A small unit test with a fake OnionStore returning RSA1024:... would lock this in.

Thanks for the review @yyforyongyu . Your comments should be addressed now!

Summary

Two commits on remove-deprecated-rpcs-20, both addressing the
signature-verification failure introduced when multi: remove tor v2 onion address encoder paths (30ed7a6) made the wire codec asymmetric
for v2 onion addresses.

17e65bb22 -- multi: keep wire codec faithful for legacy v2 onion addresses

Transient design. Restored byte-level fidelity in the wire codec but
still filtered v2 at storage entry.

• lnwire/node_announcement.go -- removed the post-Decode v2 strip so
  DataToSign sees the original signed bytes.
• lnwire/writer.go -- restored the v2 branch in WriteOnionAddr and
  deleted ErrV2OnionAddrNotSupported. Encode/DataToSign now round-trip
  v2.
• lnwire/writer_test.go -- onion address v2 rejected -> onion address v2 with concrete expected bytes.
• graph/db/models/node.go -- NodeFromWireAnnouncement strips v2 when
  copying msg.Addresses into the Node (filtering moved out of the codec
  but still pre-storage).
• netann/node_announcement_test.go -- new regression test: signs a
  [v3, v2, ipv4] announcement, round-trips, verifies signature passes,
  asserts v2 dropped from Node.Addresses.

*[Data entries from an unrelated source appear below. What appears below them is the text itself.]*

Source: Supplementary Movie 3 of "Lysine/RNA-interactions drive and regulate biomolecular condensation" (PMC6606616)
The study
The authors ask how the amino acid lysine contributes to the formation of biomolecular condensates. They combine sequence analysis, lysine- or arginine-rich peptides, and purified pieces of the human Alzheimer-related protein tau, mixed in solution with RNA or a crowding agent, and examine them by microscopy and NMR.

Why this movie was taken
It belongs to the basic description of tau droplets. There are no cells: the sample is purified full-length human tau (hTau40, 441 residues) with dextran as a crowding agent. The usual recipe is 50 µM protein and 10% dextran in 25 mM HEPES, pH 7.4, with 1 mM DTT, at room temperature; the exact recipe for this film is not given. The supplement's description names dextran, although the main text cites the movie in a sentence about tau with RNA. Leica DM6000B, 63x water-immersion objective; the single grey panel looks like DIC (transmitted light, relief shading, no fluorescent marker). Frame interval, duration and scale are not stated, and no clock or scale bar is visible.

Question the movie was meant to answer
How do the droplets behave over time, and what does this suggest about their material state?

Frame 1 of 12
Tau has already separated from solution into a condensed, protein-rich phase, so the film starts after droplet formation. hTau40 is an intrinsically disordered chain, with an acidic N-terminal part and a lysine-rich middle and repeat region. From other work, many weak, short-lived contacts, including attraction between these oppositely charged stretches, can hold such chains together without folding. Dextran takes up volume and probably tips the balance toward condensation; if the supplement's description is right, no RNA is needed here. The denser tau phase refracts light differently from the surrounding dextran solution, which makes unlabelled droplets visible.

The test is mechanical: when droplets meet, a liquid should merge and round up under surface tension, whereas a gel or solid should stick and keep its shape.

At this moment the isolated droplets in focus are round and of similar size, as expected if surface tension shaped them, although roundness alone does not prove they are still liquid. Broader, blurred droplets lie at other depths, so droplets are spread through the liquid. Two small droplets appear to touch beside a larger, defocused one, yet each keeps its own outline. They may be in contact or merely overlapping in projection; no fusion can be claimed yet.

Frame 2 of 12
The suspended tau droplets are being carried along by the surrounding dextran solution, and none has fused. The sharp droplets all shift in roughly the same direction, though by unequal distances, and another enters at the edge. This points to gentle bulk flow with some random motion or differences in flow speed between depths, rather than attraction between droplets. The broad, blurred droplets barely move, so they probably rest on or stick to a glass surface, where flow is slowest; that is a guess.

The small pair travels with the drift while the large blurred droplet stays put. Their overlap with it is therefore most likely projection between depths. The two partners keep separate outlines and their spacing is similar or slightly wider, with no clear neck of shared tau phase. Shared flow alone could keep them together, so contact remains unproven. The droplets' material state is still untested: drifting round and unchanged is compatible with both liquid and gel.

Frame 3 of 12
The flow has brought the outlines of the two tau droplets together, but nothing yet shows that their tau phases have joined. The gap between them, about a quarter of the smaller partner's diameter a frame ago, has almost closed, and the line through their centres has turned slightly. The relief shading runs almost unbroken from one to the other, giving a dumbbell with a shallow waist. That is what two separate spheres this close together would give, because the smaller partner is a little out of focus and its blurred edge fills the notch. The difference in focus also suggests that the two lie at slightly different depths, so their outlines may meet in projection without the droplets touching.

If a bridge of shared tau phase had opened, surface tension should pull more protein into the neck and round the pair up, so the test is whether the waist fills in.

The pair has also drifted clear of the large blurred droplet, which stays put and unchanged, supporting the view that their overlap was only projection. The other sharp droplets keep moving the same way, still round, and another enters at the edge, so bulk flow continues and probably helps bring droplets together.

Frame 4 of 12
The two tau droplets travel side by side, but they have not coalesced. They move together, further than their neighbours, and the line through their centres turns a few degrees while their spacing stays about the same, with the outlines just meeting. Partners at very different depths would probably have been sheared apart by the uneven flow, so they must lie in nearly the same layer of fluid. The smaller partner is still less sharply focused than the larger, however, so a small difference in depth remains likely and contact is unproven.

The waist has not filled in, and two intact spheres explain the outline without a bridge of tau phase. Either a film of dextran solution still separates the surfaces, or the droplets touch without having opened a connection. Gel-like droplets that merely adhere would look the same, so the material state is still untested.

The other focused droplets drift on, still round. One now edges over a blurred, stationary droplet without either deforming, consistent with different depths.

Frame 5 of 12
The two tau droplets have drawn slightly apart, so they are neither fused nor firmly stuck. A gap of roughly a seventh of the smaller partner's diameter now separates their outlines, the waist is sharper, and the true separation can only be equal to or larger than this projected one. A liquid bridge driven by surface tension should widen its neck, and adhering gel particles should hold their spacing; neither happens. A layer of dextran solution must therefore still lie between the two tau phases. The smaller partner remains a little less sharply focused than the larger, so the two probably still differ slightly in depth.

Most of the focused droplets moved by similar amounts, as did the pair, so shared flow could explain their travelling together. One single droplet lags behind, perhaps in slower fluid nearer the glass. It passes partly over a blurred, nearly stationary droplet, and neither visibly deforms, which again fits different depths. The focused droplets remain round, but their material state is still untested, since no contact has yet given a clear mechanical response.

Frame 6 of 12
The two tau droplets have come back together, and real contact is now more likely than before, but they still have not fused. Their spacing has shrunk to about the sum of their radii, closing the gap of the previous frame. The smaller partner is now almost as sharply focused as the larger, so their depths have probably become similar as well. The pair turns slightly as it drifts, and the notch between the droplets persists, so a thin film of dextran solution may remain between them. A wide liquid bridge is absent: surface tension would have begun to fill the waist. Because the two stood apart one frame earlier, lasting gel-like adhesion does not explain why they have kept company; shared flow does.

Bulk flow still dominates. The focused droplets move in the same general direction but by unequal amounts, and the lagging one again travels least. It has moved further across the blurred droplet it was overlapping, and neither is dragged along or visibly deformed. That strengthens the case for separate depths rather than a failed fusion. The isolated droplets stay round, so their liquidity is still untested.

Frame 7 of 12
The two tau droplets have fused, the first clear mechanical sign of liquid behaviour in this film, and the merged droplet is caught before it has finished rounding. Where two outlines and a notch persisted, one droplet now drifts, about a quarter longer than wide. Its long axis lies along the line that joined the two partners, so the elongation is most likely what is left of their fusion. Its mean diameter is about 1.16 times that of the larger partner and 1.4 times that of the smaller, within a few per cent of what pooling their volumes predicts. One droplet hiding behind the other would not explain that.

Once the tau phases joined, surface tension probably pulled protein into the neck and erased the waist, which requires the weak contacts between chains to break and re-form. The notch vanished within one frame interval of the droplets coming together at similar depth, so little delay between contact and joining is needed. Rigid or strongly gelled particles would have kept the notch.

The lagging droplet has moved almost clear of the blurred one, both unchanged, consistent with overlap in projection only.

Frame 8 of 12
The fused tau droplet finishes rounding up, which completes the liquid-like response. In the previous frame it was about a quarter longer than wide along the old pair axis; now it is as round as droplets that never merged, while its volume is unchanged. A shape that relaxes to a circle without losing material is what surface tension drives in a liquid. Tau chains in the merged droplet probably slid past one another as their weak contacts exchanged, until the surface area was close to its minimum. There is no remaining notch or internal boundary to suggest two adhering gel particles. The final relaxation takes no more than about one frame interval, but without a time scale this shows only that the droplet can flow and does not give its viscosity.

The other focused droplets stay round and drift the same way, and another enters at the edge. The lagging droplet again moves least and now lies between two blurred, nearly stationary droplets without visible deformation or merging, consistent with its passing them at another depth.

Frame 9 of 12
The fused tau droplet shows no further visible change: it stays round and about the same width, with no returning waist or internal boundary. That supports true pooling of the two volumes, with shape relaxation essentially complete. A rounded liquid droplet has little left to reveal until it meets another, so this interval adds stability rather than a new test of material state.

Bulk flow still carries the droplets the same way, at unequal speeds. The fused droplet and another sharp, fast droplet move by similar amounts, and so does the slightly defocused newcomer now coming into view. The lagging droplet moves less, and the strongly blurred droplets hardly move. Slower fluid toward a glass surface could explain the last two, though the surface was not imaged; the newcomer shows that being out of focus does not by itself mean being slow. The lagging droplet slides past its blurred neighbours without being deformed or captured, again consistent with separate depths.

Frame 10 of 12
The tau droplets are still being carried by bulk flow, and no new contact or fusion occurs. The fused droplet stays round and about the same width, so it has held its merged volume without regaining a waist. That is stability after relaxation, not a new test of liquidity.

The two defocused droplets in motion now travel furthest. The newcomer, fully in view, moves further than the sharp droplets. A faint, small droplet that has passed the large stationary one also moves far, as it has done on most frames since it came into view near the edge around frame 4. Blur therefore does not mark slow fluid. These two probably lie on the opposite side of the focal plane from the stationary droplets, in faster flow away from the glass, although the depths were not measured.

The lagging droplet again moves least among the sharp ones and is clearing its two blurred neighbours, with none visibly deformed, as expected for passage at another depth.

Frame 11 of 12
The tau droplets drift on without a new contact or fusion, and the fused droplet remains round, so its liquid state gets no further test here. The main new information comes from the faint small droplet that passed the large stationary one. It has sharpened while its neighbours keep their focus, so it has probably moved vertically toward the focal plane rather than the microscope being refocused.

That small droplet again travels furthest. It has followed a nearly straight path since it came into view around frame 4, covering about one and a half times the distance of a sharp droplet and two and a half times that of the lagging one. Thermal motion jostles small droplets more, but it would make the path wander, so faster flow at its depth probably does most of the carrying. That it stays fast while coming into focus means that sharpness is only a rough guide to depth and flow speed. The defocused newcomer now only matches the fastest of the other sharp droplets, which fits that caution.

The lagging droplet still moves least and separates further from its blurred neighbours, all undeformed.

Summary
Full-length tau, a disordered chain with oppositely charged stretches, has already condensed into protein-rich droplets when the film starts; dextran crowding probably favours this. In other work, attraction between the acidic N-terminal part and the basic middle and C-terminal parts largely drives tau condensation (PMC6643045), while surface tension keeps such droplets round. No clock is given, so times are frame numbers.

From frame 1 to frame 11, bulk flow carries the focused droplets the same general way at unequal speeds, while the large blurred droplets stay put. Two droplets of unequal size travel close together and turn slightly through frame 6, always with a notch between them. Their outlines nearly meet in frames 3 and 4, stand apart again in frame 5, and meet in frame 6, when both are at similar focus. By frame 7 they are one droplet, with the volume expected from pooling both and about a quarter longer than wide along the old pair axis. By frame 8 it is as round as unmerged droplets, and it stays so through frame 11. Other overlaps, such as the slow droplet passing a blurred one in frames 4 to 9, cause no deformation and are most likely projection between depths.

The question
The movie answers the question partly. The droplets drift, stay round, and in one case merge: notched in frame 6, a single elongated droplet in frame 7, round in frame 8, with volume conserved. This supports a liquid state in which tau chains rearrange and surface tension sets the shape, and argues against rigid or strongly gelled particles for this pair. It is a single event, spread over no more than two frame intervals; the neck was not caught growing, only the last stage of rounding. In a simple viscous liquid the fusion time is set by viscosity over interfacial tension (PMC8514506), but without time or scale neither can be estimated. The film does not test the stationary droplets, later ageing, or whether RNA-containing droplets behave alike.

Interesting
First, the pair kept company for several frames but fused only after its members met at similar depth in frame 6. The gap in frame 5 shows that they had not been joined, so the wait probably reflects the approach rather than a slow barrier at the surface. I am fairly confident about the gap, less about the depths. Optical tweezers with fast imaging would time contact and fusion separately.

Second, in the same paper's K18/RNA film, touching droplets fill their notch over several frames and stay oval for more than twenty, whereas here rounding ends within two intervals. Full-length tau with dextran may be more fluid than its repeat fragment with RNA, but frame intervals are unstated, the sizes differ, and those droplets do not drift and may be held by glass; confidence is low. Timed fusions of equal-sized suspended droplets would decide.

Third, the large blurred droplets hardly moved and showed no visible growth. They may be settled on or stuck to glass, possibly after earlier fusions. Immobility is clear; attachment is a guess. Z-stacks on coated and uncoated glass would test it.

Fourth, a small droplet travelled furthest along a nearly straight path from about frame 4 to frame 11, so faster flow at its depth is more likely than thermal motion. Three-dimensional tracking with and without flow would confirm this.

f8a4e4c4d -- multi: persist v2 onion addresses and filter at consumption sites

Pivot. Stops filtering at storage entry so we can reproduce signed
bytes after a restart, and moves the v2 drop to the dial site.

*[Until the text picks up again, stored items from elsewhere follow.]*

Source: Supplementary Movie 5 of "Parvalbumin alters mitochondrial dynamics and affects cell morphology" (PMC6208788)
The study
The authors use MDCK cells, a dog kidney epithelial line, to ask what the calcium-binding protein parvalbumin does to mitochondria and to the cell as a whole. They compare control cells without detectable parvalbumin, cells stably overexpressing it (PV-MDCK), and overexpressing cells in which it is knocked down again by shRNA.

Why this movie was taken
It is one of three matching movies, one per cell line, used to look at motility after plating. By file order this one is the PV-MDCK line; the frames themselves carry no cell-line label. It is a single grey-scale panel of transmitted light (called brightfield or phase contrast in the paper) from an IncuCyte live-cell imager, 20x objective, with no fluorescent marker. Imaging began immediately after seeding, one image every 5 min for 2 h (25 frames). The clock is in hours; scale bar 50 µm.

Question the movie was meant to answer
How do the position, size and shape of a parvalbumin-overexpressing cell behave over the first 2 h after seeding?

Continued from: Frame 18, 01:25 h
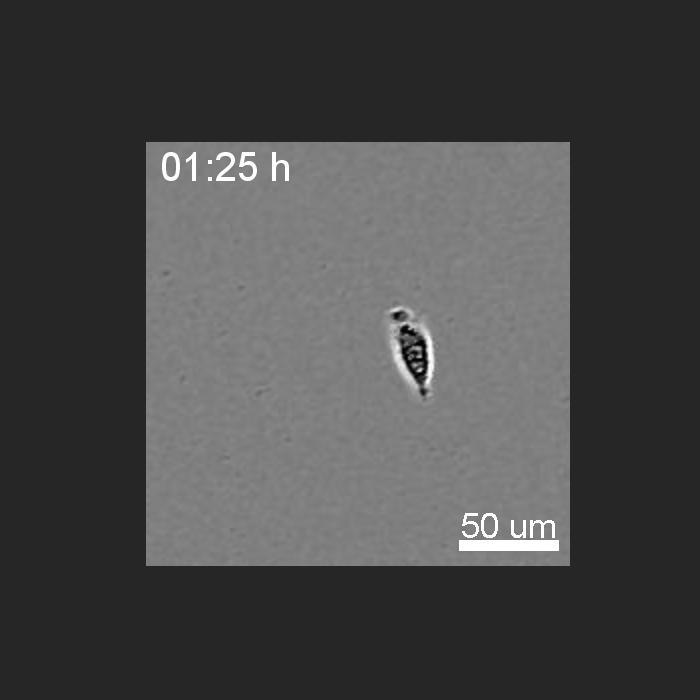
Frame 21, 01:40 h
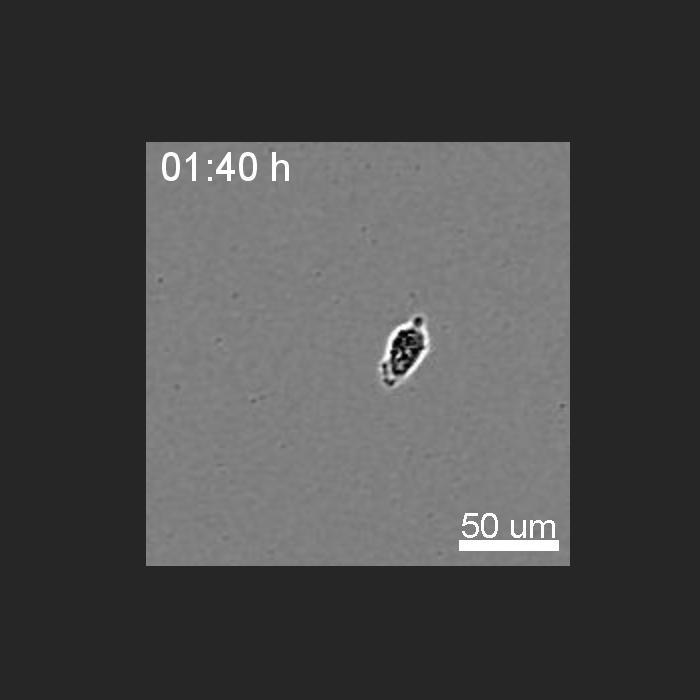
The cell repeats its earlier failure: a foothold grows, lets go, and a new axis forms elsewhere. At first the spindle persists and, by 01:30, the cell covers its largest area so far, its outline some 40% above the start. The leading knob broadens into a dark foot about 7 µm wide, while the opposite lobe merges into a blunt, granular end; the body hardly moves against the background specks. Then the foot vanishes within one 5 min step, and that end of the cell withdraws by about 24 µm. The body rounds to about 18 µm across and shifts roughly 9 µm away from it, as in the 01:05 recoil, and a skirt appears at the opposite end. Myosin tension probably broke the foot's adhesions, so the anchored tip I proposed at 01:25 did not hold.

The cell next stretches to about 24 by 14 µm, its axis some 30–45° from the old spindle's. The skirt gives way to a small knob near its former corner, perhaps a remaining attachment. A new thin skirt with dark spots forms well to one side of the old foot, and the body shifts 5–6 µm toward it. Rotation could contribute. Net travel over 15 min is only about 4 µm: vigorous remodelling, little migration.

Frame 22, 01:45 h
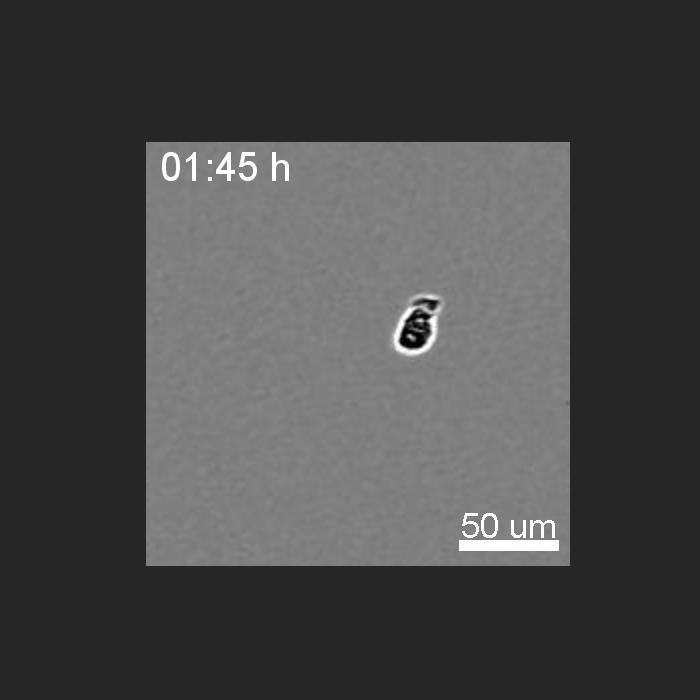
The cell reverses its front and rear again, but this time along an axis it mostly keeps. The thin skirt that looked like a new front at 01:40 is gone. That end is now smooth and blunt under a thick halo, having withdrawn about 17 µm relative to the faint background specks. At the other end, the small knob is replaced by a dark cap about 13 µm wide, joined by a paler neck and reaching some 6–7 µm beyond the knob's old position. The knob was probably a real foothold from which an actin-rich lamella grew while myosin tension pulled the skirt's weaker adhesions loose, although a bleb or a half-turn of the cell could look similar.

The body moves about 9 µm toward the cap after allowing for roughly 3 µm of speck shift. Rear withdrawal exceeds front advance, so contraction probably drove most of this step. The body shortens slightly, to about 21 by 15 µm, with no lasting spreading; a focus change may thicken the halo.

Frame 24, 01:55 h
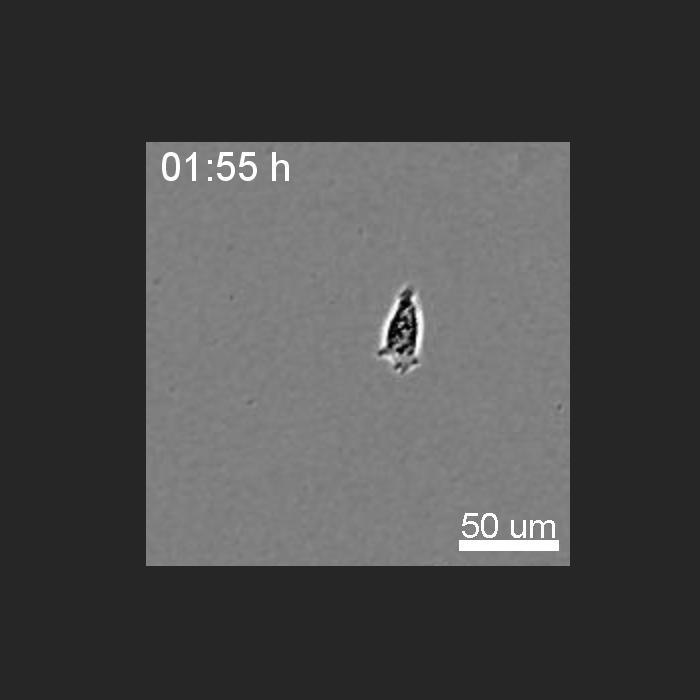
The cell finishes its advance along the 01:45 axis, then stretches between two active ends. By 01:50 the body moves about 9 µm, relative to background specks, into the place held by the dark cap. This supports the cap as a real leading foothold, although a half-turn could look similar. The formerly blunt end now bears a knobbed skirt reaching about where its edge had been, probably trailing membrane still attached, or new lamella.

By 01:55 the skirt persists and reaches about 5 µm further, which favours active actin-driven protrusion over simple retraction remnants. A dark, pointed process forms at the other end. Tip-to-tip length rises from about 34 to 42 µm, the axis swings by some 20–25°, and the body centre slips back 6–7 µm, leaving net travel of only 3–4 µm.

Granular texture and a halo confined mainly to tapering flanks suggest a flatter cell under tension between two anchors. Similar spindles collapsed at 01:05 and before 01:40, so stable spreading is not yet shown.

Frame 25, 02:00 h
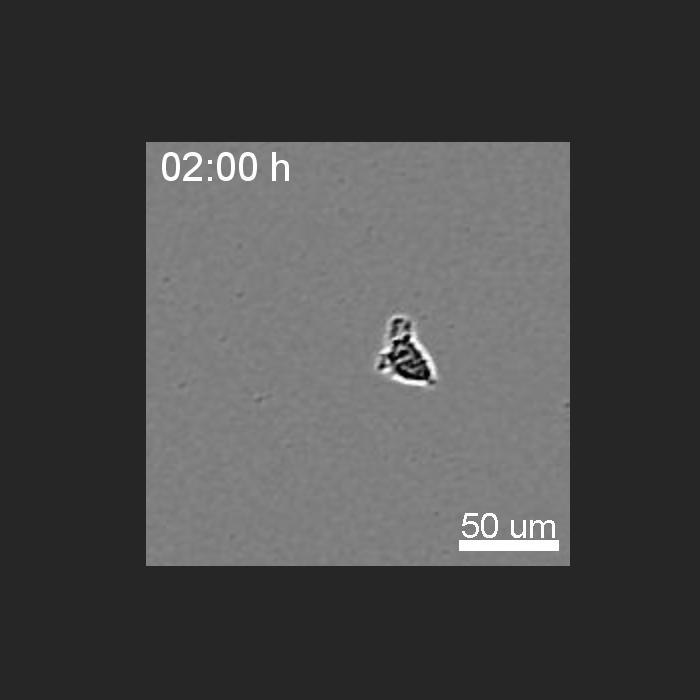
The cell lets go of its pointed end and pulls itself onto the end that carried the knobbed skirt. Relative to background specks, which shift about 4 µm, the old tip withdraws about 16 µm while the opposite edge advances about 8 µm, so contraction again outpaces protrusion. The dark body moves some 16–18 µm and now covers the skirt's former place. This supports the skirt as active lamella with real footholds, but one of the two anchors I proposed at 01:55 did not hold.

A pale, dark-rimmed lobe about 9 µm wide now trails over ground the body occupied before; it is probably thin membrane left behind, though a new protrusion or bleb is possible. With side knobs and a dark opposite tip, it gives the cell three corners, and straight haloed edges between them suggest tension.

After 2 h the cell still changes shape and position vigorously, without a lasting front or clear spreading. Whether parvalbumin causes this needs the matching cell lines.

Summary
A freshly plated MDCK cell must turn weak contacts into adhesions that withstand its own contraction. Actin assembly probably drives its protrusions and myosin tension their withdrawal, though neither molecule, adhesions nor calcium is visible.

The cell starts compact, about 14 µm across. It elongates at 00:05, rounds by 00:10, and until 00:40 swaps thin skirts and knobs around its rim without holding a front. From 00:20 to 00:40 the body shuttles back and forth along roughly one line in steps of about 6–10 µm, once moving onto its own skirt (00:35). From 00:45 it looks flatter and stretches between opposite ends, but the axis collapses at 01:05. It rebuilds into a spindle about 44 µm from tip to tip at 01:25, covers its largest area at 01:30, collapses by 01:35, reverses at 01:45, stretches again by 01:55 and releases one end at 02:00.

Protrusion therefore works throughout, while footholds last only about 5–20 min. The very large apparent jumps before 00:50 were mostly stage motion; the cell's own early steps were about 2–10 µm, and rolling remains possible for some of them.

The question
The movie answers this for one cell. Shape changes repeatedly between compact, half-domed, spindle and three-cornered forms (00:30, 00:50, 01:25, 02:00). Position also changes: relative to specks on the substrate, steps of up to about 17 µm add up to some 160 µm, yet the cell ends only about 7–11 µm from where it began, and about 4 µm from its 01:25 position. Until 00:55 every step turns back on the one before. This is restless movement with little persistence. Size rises modestly and unevenly: the outline, halo included, averages about 690 µm² in the first nine frames and 820 µm² in the last nine, with a peak near 960 µm²; halo and focus limit this measure.

In the matching movies, taken as control and knockdown by file order, the single cells cover more area (about 1200–2300 and 1050–2400 µm²) and end about 70 and 100 µm or more from their start, keeping direction for longer. The control cell also alternates between spindle and three-cornered shapes, so shape change itself is not special to the overexpressing cell. Smaller area, repeated rounding and low persistence are what set it apart, but one cell per line cannot show that parvalbumin is responsible.

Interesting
1. The cell stretches and then collapses repeatedly (00:05–00:10, 01:00–01:05, 01:30–01:35, 01:55–02:00); at 01:35 one end withdraws about 24 µm within 5 min. Contraction may outgrow young adhesions. Confidence in the cycle is moderate, in the cause low. Traction microscopy with labelled paxillin, with and without a mild myosin inhibitor, would test whether force peaks before adhesions fail.

2. The cell reverses along similar axes and returns to ground it recently occupied (00:20–00:40, 01:05–01:20, 01:45–02:00). Surviving footholds or matrix deposits could guide the return; a weakly held cell rocking about one spot is also possible. Confidence in the reversals is moderate to high, in the cause low. Drift-corrected tracking of many cells, with adhesion and fibronectin imaging, could compare returns with a random walk.

3. Rounded lobes, some behind pale necks, occur beside thin skirts (00:10, 01:25, 01:45, 02:00). The cell may mix blebbing with lamellar protrusion. Confidence is low, because 5 min sampling hides their growth. Imaging membrane and actin every few seconds would show whether membrane leads actin, as in blebs, or advances with it.

• graph/db/models/node.go -- NodeFromWireAnnouncement no longer strips;
  Node.Addresses carries v2 into storage.
• graph/db/addr.go -- restored the v2 branch in encodeOnionAddr so the
  DB persists v2. Deleted FilterSerializableAddrs. Added
  FilterReachableAddrs (the inverse intent: addresses we can dial
  today).
• channeldb/codec.go, channeldb/nodes.go, graph/db/kv_store.go --
  dropped the FilterSerializableAddrs calls on every write path; the
  scalar net.Addr case in codec.go simplified back to plain
  SerializeAddr.
• server.go::fetchNodeAdvertisedAddrs -- applies FilterReachableAddrs
  so the dialer skips v2.
• channeldb/codec_test.go -- rewritten for the "preserve, don't filter"
  contract.
• netann/node_announcement_test.go -- regression test updated: v2 must
  survive into Node.Addresses so re-broadcast can reproduce the signed
  bytes.

Net effect

Invariant: what the peer signed = what we store = what we re-emit. lnd
still never produces v2 itself (lncfg refuses it as input). v2 is
dropped only at the dial site, where Tor stopped serving v2 in October
2021 anyway.

If this is the desired behavior we want, I'll squash and rebase the commits.

I'm working on separating this PR into 2 different ones. One for the tor changes and another for the removal of the deprecated RPC. It's probably make it easier to review both.